● **EXERCISE INSTRUCTIONS**:
Strip out the pictures and output each remaining line of the data word for word.

++++++++

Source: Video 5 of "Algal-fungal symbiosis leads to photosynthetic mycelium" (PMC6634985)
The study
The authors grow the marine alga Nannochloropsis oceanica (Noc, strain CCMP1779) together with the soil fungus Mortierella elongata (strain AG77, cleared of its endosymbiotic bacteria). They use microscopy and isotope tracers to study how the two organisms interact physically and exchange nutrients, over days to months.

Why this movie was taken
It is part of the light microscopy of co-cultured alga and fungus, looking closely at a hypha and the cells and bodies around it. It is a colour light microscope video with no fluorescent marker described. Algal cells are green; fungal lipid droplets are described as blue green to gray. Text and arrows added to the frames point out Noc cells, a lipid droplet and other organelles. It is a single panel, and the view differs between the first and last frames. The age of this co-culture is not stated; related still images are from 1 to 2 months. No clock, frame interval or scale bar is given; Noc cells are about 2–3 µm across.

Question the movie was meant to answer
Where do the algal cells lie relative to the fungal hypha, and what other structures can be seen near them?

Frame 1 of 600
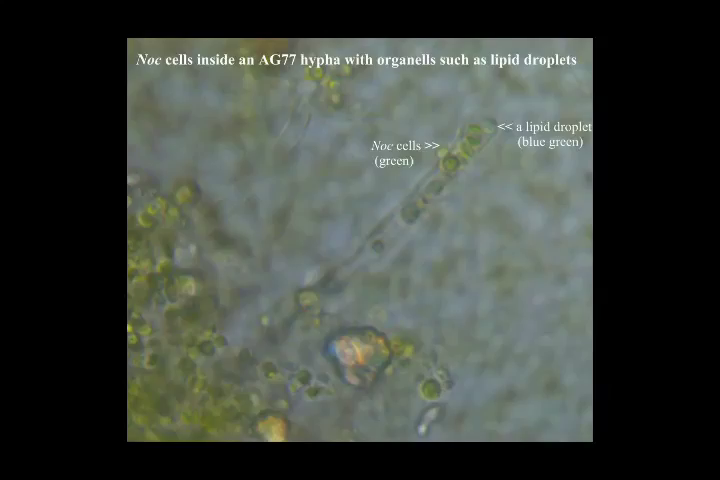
A soil fungus and a photosynthetic alga are sharing a culture, and the question is whether the fungus merely holds algal cells at its surface or carries them inside its hyphae. Noc is a walled unicell whose chloroplast pigment identifies it without a stain. Mortierella grows as tubular hyphae, generally with few cross-walls, so organelles and lipid droplets can move along a shared cytoplasm; the genus is known for storing much of its carbon as oil. In such a partnership the alga could supply fixed carbon and the fungus nitrogen or other nutrients, though this view cannot measure exchange.

Here, many Noc cells remain free or clumped beside the fungus, while one straight hypha extends away from the clump. Several pigmented cells are packed in its far portion, lined up between its two side walls, next to the labelled lipid droplet. Nearer the clump, the hypha holds only a few rounder, duller bodies, possibly droplets, vacuoles or paler algae, and looks otherwise fairly clear. The cells' alignment within the walls fits the authors' label of algae inside the hypha, but a single focal plane cannot exclude some lying just above or below it. How they entered, and whether they are alive, is not shown.

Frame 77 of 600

++++++++

● **ANSWER SECTION**:
Source: Video 5 of "Algal-fungal symbiosis leads to photosynthetic mycelium" (PMC6634985)
The study
The authors grow the marine alga Nannochloropsis oceanica (Noc, strain CCMP1779) together with the soil fungus Mortierella elongata (strain AG77, cleared of its endosymbiotic bacteria). They use microscopy and isotope tracers to study how the two organisms interact physically and exchange nutrients, over days to months.

Why this movie was taken
It is part of the light microscopy of co-cultured alga and fungus, looking closely at a hypha and the cells and bodies around it. It is a colour light microscope video with no fluorescent marker described. Algal cells are green; fungal lipid droplets are described as blue green to gray. Text and arrows added to the frames point out Noc cells, a lipid droplet and other organelles. It is a single panel, and the view differs between the first and last frames. The age of this co-culture is not stated; related still images are from 1 to 2 months. No clock, frame interval or scale bar is given; Noc cells are about 2–3 µm across.

Question the movie was meant to answer
Where do the algal cells lie relative to the fungal hypha, and what other structures can be seen near them?

Frame 1 of 600
A soil fungus and a photosynthetic alga are sharing a culture, and the question is whether the fungus merely holds algal cells at its surface or carries them inside its hyphae. Noc is a walled unicell whose chloroplast pigment identifies it without a stain. Mortierella grows as tubular hyphae, generally with few cross-walls, so organelles and lipid droplets can move along a shared cytoplasm; the genus is known for storing much of its carbon as oil. In such a partnership the alga could supply fixed carbon and the fungus nitrogen or other nutrients, though this view cannot measure exchange.

Here, many Noc cells remain free or clumped beside the fungus, while one straight hypha extends away from the clump. Several pigmented cells are packed in its far portion, lined up between its two side walls, next to the labelled lipid droplet. Nearer the clump, the hypha holds only a few rounder, duller bodies, possibly droplets, vacuoles or paler algae, and looks otherwise fairly clear. The cells' alignment within the walls fits the authors' label of algae inside the hypha, but a single focal plane cannot exclude some lying just above or below it. How they entered, and whether they are alive, is not shown.

Frame 77 of 600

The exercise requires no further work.